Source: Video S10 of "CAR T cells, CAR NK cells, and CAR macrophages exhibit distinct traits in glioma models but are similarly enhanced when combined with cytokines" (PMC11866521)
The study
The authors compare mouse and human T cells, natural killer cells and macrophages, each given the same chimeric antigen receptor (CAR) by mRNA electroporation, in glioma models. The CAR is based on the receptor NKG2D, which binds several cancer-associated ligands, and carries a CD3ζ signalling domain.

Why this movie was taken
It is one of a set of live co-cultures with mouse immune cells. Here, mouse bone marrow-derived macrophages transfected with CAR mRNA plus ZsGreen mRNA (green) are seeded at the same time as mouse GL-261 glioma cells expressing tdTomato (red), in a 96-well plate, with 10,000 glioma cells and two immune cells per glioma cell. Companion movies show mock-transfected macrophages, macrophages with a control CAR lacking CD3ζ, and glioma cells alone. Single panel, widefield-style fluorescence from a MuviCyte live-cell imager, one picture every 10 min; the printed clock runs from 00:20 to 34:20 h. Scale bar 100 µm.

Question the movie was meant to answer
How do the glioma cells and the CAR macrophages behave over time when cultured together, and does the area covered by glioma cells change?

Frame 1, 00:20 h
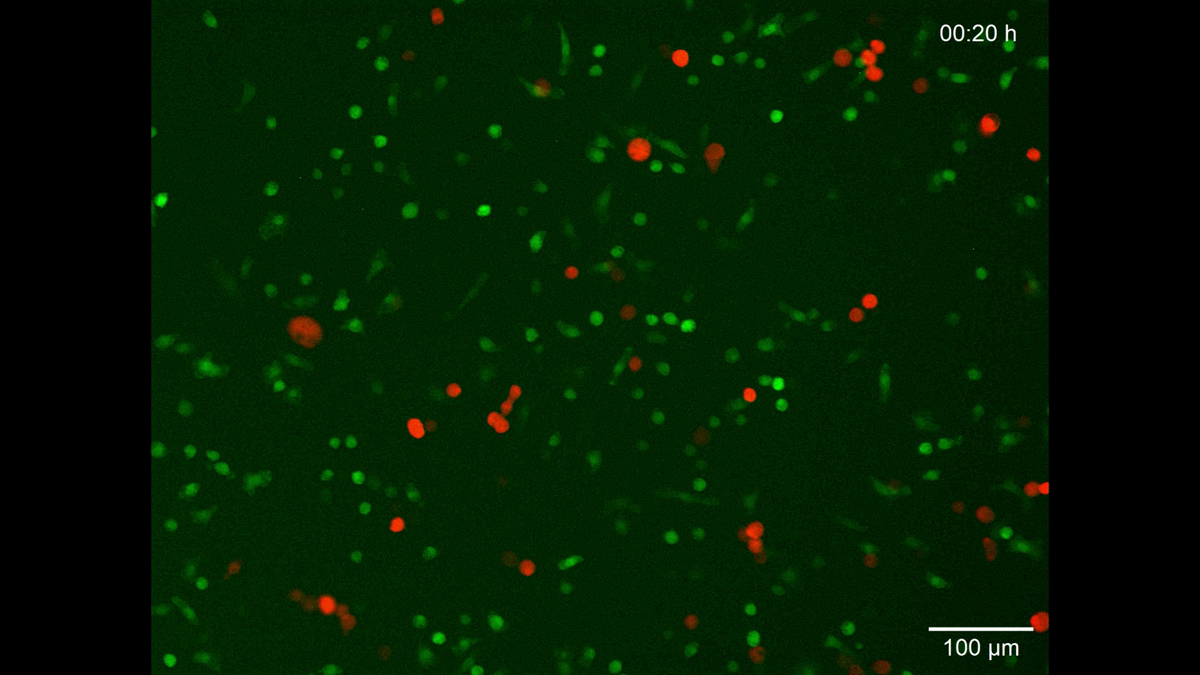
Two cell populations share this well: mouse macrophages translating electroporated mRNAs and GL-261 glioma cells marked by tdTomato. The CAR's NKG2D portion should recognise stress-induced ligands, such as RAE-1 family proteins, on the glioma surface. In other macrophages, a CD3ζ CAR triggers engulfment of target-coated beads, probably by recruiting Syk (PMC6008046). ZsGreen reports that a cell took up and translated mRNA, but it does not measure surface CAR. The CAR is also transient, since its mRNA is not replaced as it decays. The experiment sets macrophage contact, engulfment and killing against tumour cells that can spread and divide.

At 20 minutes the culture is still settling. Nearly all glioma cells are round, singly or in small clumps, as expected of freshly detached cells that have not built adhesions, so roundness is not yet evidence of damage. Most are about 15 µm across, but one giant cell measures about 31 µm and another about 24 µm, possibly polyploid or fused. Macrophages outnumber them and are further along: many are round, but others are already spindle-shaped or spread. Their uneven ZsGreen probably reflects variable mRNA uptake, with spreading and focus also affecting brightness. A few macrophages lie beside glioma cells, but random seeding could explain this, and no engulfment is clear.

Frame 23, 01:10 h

## Exercise:
The entries above are to be repeated in full, except for their pictures.

## Exercise answer:
Source: Video S10 of "CAR T cells, CAR NK cells, and CAR macrophages exhibit distinct traits in glioma models but are similarly enhanced when combined with cytokines" (PMC11866521)
The study
The authors compare mouse and human T cells, natural killer cells and macrophages, each given the same chimeric antigen receptor (CAR) by mRNA electroporation, in glioma models. The CAR is based on the receptor NKG2D, which binds several cancer-associated ligands, and carries a CD3ζ signalling domain.

Why this movie was taken
It is one of a set of live co-cultures with mouse immune cells. Here, mouse bone marrow-derived macrophages transfected with CAR mRNA plus ZsGreen mRNA (green) are seeded at the same time as mouse GL-261 glioma cells expressing tdTomato (red), in a 96-well plate, with 10,000 glioma cells and two immune cells per glioma cell. Companion movies show mock-transfected macrophages, macrophages with a control CAR lacking CD3ζ, and glioma cells alone. Single panel, widefield-style fluorescence from a MuviCyte live-cell imager, one picture every 10 min; the printed clock runs from 00:20 to 34:20 h. Scale bar 100 µm.

Question the movie was meant to answer
How do the glioma cells and the CAR macrophages behave over time when cultured together, and does the area covered by glioma cells change?

Frame 1, 00:20 h
Two cell populations share this well: mouse macrophages translating electroporated mRNAs and GL-261 glioma cells marked by tdTomato. The CAR's NKG2D portion should recognise stress-induced ligands, such as RAE-1 family proteins, on the glioma surface. In other macrophages, a CD3ζ CAR triggers engulfment of target-coated beads, probably by recruiting Syk (PMC6008046). ZsGreen reports that a cell took up and translated mRNA, but it does not measure surface CAR. The CAR is also transient, since its mRNA is not replaced as it decays. The experiment sets macrophage contact, engulfment and killing against tumour cells that can spread and divide.

At 20 minutes the culture is still settling. Nearly all glioma cells are round, singly or in small clumps, as expected of freshly detached cells that have not built adhesions, so roundness is not yet evidence of damage. Most are about 15 µm across, but one giant cell measures about 31 µm and another about 24 µm, possibly polyploid or fused. Macrophages outnumber them and are further along: many are round, but others are already spindle-shaped or spread. Their uneven ZsGreen probably reflects variable mRNA uptake, with spreading and focus also affecting brightness. A few macrophages lie beside glioma cells, but random seeding could explain this, and no engulfment is clear.

Frame 23, 01:10 h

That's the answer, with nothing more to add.